▸ **What you have to do**
Starting at the first line of the listing below and ending at the line with "Why this movie was taken", copy each line exactly.

[[ Input records, beginning ]]

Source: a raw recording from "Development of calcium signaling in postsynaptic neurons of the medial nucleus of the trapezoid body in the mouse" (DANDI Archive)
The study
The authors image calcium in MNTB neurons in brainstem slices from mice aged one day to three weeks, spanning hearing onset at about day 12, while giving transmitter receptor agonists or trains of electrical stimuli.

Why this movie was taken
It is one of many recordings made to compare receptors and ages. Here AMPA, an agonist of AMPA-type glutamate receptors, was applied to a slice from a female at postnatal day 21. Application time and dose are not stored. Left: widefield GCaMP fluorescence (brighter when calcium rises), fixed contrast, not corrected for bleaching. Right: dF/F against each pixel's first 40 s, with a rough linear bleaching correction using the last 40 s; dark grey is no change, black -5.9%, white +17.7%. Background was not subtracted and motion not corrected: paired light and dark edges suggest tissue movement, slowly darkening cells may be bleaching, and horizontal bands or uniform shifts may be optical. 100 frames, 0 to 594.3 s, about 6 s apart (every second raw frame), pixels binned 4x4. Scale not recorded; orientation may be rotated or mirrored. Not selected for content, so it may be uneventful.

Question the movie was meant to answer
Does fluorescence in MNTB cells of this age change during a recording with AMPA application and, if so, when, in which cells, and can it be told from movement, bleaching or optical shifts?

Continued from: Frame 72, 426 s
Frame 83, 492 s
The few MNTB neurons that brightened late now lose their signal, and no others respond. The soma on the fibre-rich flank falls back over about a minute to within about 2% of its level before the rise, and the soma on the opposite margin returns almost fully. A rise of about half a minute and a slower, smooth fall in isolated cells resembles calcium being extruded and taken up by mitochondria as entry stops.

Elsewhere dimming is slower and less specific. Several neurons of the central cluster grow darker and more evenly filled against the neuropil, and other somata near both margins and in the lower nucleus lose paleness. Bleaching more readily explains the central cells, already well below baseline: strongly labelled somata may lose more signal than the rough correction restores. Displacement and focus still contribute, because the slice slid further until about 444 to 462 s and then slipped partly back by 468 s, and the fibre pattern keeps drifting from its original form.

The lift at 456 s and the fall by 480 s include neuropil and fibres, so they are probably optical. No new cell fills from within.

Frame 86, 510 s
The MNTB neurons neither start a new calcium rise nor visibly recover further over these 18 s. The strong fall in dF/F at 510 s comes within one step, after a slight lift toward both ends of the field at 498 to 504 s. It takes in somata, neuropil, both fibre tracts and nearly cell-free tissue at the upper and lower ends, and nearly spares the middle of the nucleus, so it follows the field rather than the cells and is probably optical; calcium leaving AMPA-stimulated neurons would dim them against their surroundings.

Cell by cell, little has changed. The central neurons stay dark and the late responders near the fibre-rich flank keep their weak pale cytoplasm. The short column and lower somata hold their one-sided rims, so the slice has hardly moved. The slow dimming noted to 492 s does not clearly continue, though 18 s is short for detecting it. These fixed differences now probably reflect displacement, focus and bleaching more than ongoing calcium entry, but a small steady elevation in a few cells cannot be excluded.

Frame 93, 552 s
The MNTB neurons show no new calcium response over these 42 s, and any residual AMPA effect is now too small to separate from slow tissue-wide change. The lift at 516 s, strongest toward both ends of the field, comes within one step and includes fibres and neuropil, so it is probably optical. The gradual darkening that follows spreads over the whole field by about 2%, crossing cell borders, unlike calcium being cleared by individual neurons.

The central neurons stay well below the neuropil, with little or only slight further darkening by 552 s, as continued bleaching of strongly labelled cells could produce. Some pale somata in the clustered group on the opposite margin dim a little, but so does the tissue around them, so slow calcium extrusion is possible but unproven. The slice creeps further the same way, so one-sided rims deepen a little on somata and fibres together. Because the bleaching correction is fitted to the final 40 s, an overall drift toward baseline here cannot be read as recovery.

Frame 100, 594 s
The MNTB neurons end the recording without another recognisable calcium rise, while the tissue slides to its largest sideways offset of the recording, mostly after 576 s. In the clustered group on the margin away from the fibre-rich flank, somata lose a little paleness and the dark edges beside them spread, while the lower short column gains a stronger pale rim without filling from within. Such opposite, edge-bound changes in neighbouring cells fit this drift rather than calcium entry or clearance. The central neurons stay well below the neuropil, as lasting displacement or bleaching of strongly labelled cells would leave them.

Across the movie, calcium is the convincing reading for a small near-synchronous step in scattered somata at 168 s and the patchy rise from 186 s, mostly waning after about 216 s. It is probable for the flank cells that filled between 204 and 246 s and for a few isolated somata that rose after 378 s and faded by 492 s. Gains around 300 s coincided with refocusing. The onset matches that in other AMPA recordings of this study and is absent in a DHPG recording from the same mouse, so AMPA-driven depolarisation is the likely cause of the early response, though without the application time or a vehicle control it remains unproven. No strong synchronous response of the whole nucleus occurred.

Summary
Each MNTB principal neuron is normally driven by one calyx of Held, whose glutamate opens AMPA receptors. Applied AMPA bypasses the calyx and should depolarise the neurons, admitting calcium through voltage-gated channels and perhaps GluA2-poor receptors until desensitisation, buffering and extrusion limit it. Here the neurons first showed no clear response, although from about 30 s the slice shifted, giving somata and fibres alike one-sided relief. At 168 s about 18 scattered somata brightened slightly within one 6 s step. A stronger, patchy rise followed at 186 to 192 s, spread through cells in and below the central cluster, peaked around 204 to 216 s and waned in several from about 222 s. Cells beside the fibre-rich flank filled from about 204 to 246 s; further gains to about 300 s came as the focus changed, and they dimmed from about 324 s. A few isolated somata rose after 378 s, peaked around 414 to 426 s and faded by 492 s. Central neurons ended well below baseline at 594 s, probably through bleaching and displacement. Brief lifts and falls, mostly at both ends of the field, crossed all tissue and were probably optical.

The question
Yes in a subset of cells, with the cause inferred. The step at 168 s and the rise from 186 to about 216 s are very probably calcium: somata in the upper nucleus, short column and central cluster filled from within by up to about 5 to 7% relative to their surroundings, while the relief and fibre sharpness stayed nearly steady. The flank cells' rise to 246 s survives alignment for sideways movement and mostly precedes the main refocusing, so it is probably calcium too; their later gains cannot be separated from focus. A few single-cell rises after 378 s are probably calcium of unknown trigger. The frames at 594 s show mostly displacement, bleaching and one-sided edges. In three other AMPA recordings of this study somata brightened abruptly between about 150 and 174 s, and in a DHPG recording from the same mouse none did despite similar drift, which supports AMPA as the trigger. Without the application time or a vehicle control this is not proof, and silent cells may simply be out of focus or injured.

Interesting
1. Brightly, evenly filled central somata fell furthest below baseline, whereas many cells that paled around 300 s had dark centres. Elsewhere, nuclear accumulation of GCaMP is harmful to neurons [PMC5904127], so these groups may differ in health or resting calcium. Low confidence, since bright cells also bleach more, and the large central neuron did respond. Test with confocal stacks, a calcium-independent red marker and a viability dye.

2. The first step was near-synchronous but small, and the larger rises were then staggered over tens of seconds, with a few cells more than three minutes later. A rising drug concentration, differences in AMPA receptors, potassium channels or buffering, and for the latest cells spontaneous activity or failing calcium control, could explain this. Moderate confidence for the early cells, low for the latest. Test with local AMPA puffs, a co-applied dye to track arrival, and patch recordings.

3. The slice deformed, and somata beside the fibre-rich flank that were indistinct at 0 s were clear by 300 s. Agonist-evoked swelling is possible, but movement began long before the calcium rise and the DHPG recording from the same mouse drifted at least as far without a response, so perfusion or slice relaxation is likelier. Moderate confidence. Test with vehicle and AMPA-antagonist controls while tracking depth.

[[ Input records, end ]]

▸ **Written response**
Source: a raw recording from "Development of calcium signaling in postsynaptic neurons of the medial nucleus of the trapezoid body in the mouse" (DANDI Archive)
The study
The authors image calcium in MNTB neurons in brainstem slices from mice aged one day to three weeks, spanning hearing onset at about day 12, while giving transmitter receptor agonists or trains of electrical stimuli.

Why this movie was taken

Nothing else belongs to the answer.